Items from a dataset
———
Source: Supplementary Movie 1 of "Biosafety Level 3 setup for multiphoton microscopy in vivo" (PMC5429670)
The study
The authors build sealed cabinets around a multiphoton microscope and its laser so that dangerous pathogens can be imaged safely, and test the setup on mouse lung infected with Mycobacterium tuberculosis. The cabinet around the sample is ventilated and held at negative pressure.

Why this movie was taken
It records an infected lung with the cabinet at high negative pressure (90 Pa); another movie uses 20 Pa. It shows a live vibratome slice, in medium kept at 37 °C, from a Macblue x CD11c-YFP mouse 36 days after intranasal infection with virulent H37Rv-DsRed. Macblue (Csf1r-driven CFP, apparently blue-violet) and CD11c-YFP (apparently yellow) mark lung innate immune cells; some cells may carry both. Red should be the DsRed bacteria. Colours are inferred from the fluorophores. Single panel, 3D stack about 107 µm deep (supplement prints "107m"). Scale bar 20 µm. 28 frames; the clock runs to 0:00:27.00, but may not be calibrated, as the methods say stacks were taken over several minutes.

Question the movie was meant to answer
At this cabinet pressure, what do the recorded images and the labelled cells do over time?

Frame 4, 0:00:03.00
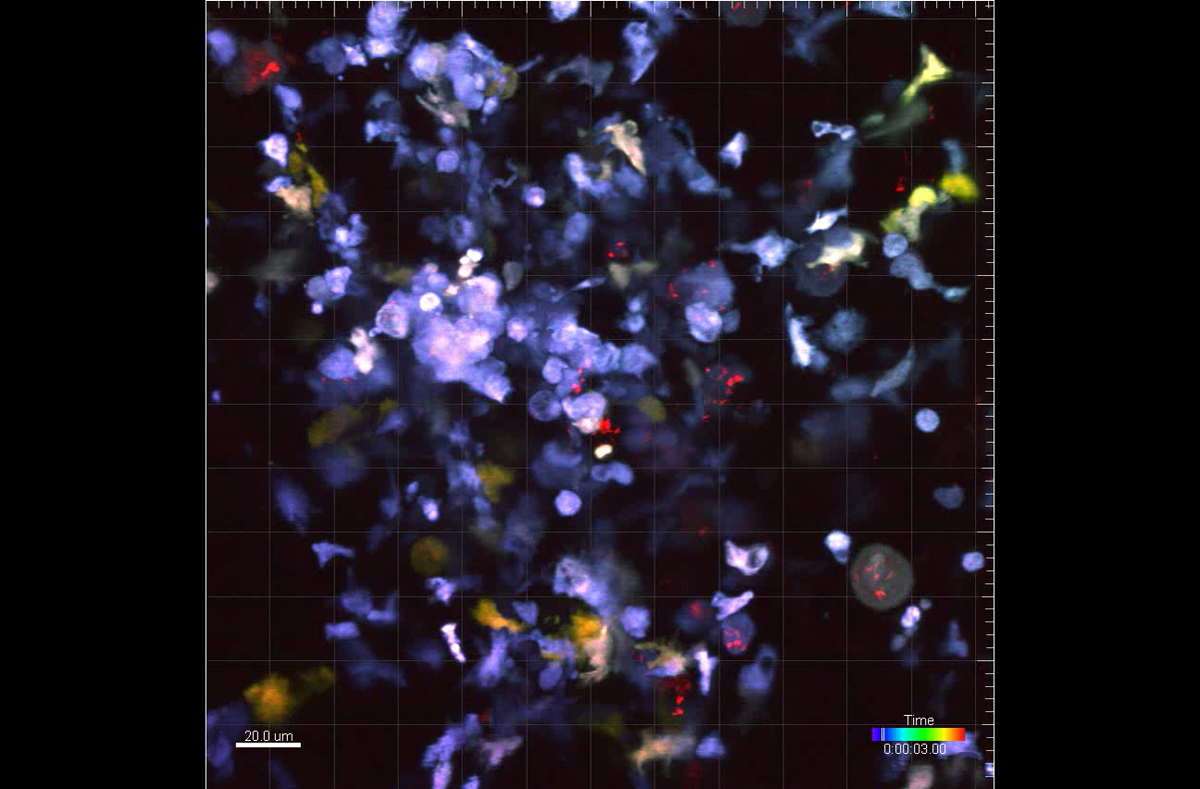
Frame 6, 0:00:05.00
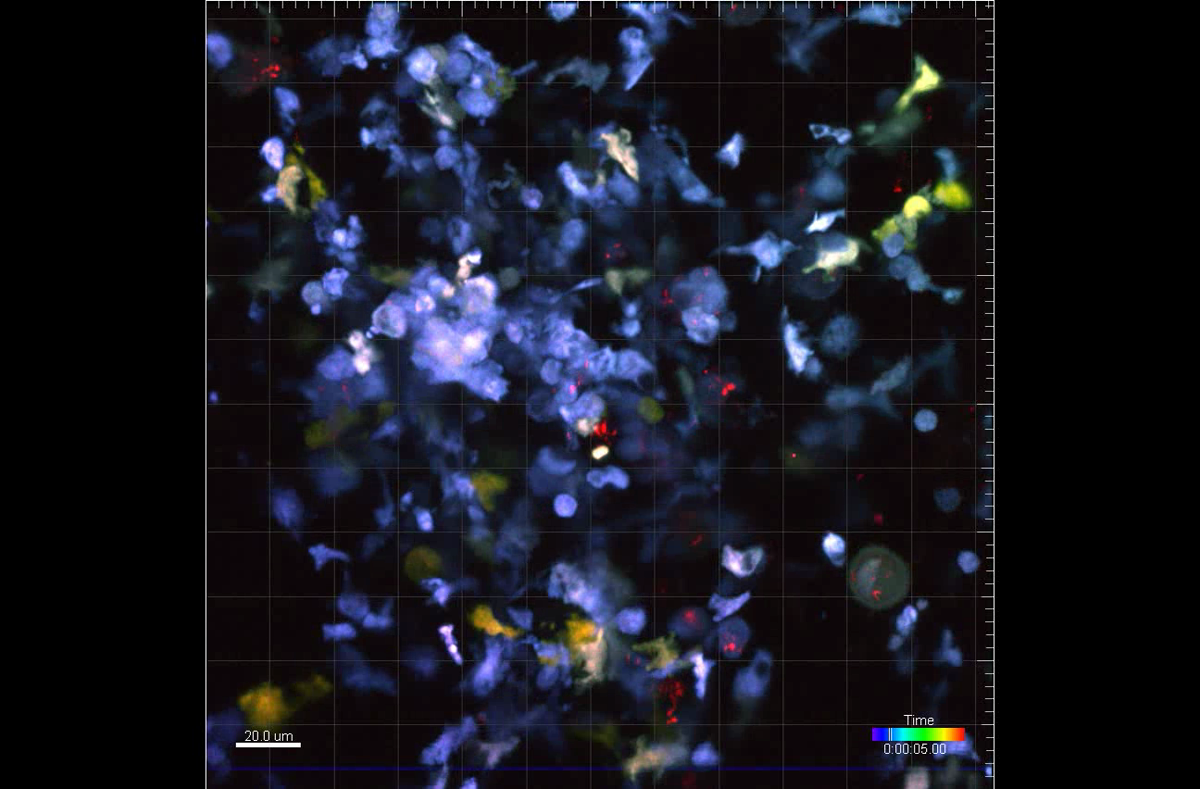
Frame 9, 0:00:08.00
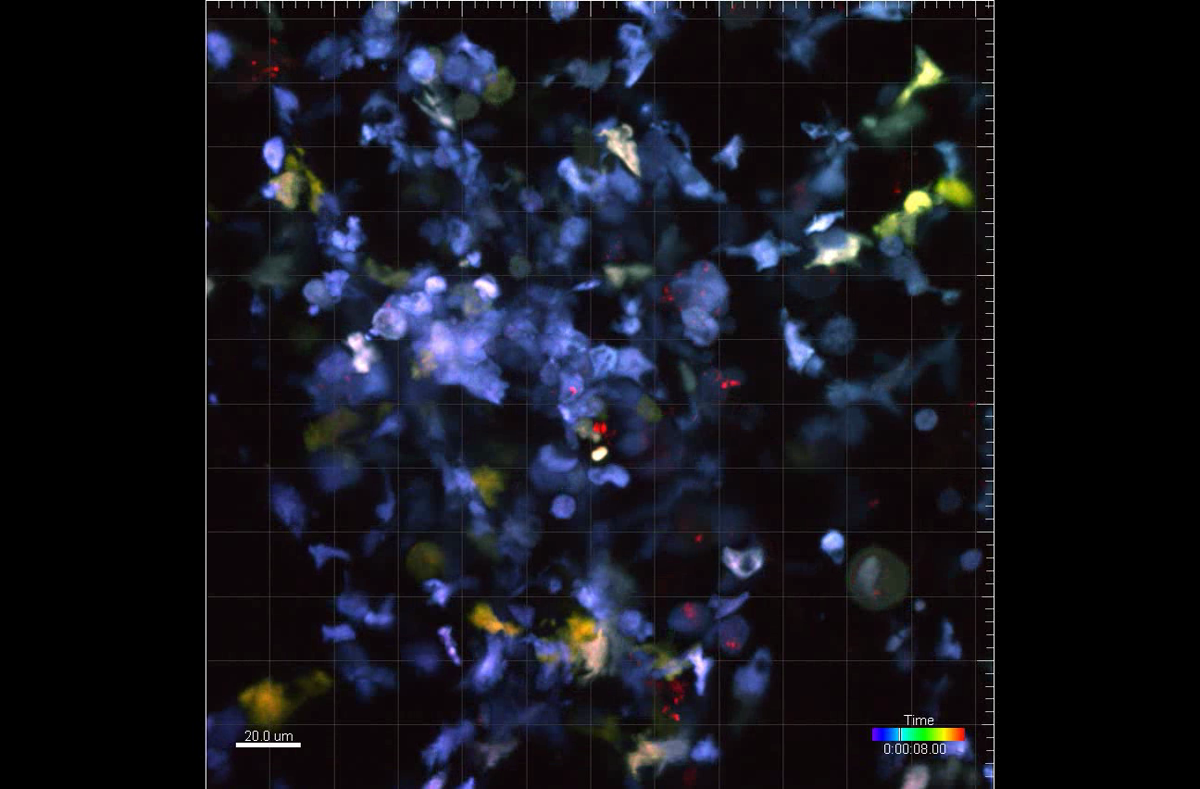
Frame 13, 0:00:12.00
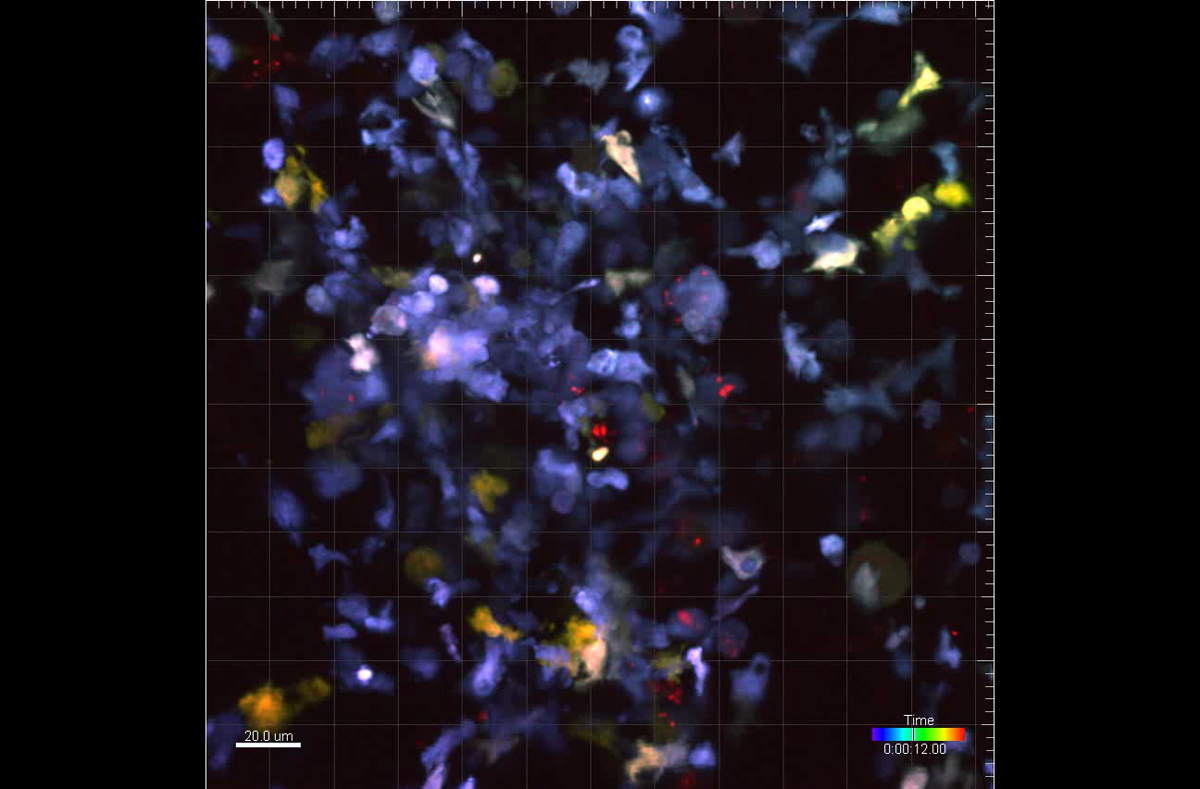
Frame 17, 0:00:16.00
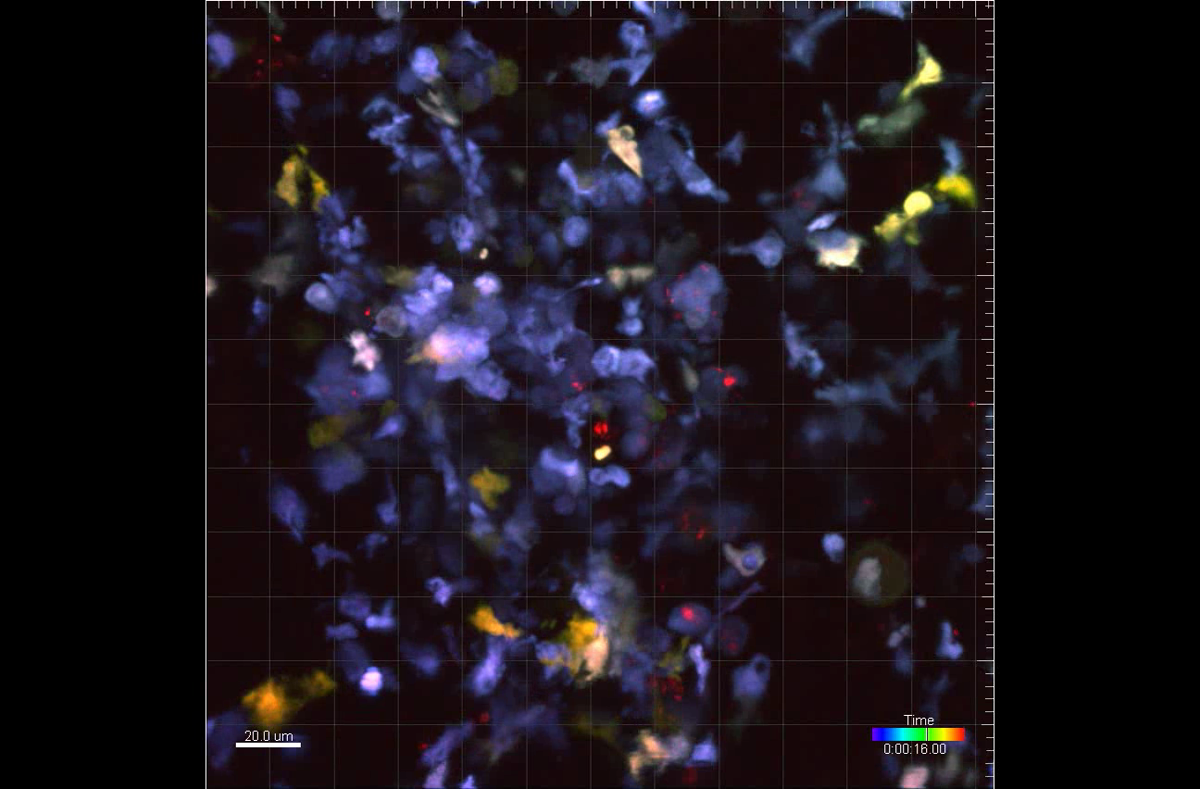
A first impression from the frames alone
A pale inner body outlasts the infected round cell and changes shape on its own. Seen: the round host fades almost to nothing, while the textured inner body keeps its signal and goes from crescent to wedge to lobed, elongated form. Its position hardly changes. Inference: a host nucleus or vacuole sharing the host's cytosolic reporter should fade with it, so the body may be a second phagocyte entering, feeding on or overlying a dying infected macrophage. If inside, this would be live cell-in-cell behaviour or efferocytosis of an infected cell. A dense autofluorescent inclusion could also resist fading, though its reshaping is harder to explain.

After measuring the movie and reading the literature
Two stacked cells mimic a cell inside another
In one infected lung cell, a pale body that seems to sit inside it wobbles with a different part of the shaken tissue than the cell does, so it is probably a separate object lined up with it in the flattened image rather than a cell inside a cell.

The first reader saw a pale body persisting inside a fading, bacilli-laden round cell and asked whether a second phagocyte was entering, eating or merely overlying it. This is one pair in one movie.

No z data exist in the file, so the decisive test, an xz view, cannot be run. What follows infers depth from motion.

The picture is real. A round cell about 19 um across loses nearly all its signal without shrinking. A pale body emerges within its outline from about frame 4 and brightens. Most reshaping is early, while the host still masks it or when the image jumps; after motion correction the body is nearly constant from frame 17.

The authors report that airflow at 90 Pa shakes the slice, and stacks are collected plane by plane at 1 um steps. Objects at one depth should jump together. In y, the body and host do not: correlations are at or below +0.08 in 16 of 16 combinations of host region and detrending. This is not tracking failure: when the body's motion is injected into the host images, the same tracker recovers it at r = 0.77-0.94. The body's two halves agree at 0.86. Of 604 tiles, 391 follow the body, 42 the host, none both. Free-standing pale objects with no host around them follow the body's motion.

The best account is two objects in line of sight, one revealed as the other fades. Of the reader's options, overlying (above or below) survives; entry, feeding and cell-in-cell are not supported.

Several measurements are unhelpful or adverse. The body never leaves the host outline. The host's bottom arc fits two motion groups about equally. Motion in x is mostly shared, body and host correlating at about 0.5. The bootstrap allows a weak positive y-correlation, up to 0.29. Brightening is mixed: only 5 of 9 other large pale objects brighten, and a neighbour with body-like motion dims. An inclusion or phagocyte at one pole of the host is therefore still possible. Cell identity, order in depth, and the causes of fading and brightening are untested.

None of three other movies showed a clear second case. The paper reports the shaking but, in the text, Fig. 3 and movie stills I saw, not this apparent inclusion. Uptake of dead infected macrophages by other macrophages is already described in culture (PMC5319838). The value here is a caution about reading containment from projections of an unstable sample.

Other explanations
1. Cell-in-cell, entry or efferocytosis inside the host (about 4%). For: stays within the outline; host fades; residual early reshaping. Against: motion not shared; no entry path seen.
2. Inclusion or phagocyte at one pole of the same host (about 7%). For: similar red, green and blue levels fit broad autofluorescence; jitter might decorrelate within about 10 um of depth; 2% of tile pairs 12 um apart in the image plane do reach r <= -0.2. Against: body halves agree at 0.86; host and body match non-overlapping tile sets. Lateral pairs do not strictly test axial separation.
3. Host nucleus or vacuole (under 1%): signal rises and motion differs.
4. Bleaching, unmixing or display scaling alone (under 1%): blue fades field-wide and the red background flickers, but this cannot give one patch its own motion.

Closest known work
PMC5429670 (opened): same movie and the general cause, shaking at 90 Pa. Left over: that the shaking can be used to show this one apparent inclusion does not move with its host.
PMC5319838 (opened, passages): cultured human macrophages internalise dead Mtb-infected macrophages. Same as the biological event proposed; differs in being culture, about 80 h, and directly tracked. The proposed event would not be new in kind.
PMC7318612 (this id was cited in error in my first draft for motion correction; it is a z-motion correction paper seen as abstract only): related artefact, brain imaging.
PMC7822748 (abstract only): lung macrophages are autofluorescent.

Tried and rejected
Host shrinkage as a sign of leaving the stack: diameter steady. Outline overlap: always inside, so not decisive. Bacilli as a second host marker: fade by about frame 9, too few frames to decide. x-jitter: shared field-wide, does not separate the two. Body area growth 24 to 70 um2: partly mechanical, because the threshold follows the fading host. Brightening of similar objects: mixed, 5 of 9. Pale objects as one depth class: rejected, since (365,352) follows the host more than the body, r = 0.55 against 0.20.
———
◆ **Directions**
With pictures omitted, repeat the entries above word for word from the line holding "At this cabinet" down to the line holding "Frame 17, 0:00:16.00", keeping both of those lines.

◆ **Result for this exercise**
At this cabinet pressure, what do the recorded images and the labelled cells do over time?

Frame 4, 0:00:03.00
Frame 6, 0:00:05.00
Frame 9, 0:00:08.00
Frame 13, 0:00:12.00
Frame 17, 0:00:16.00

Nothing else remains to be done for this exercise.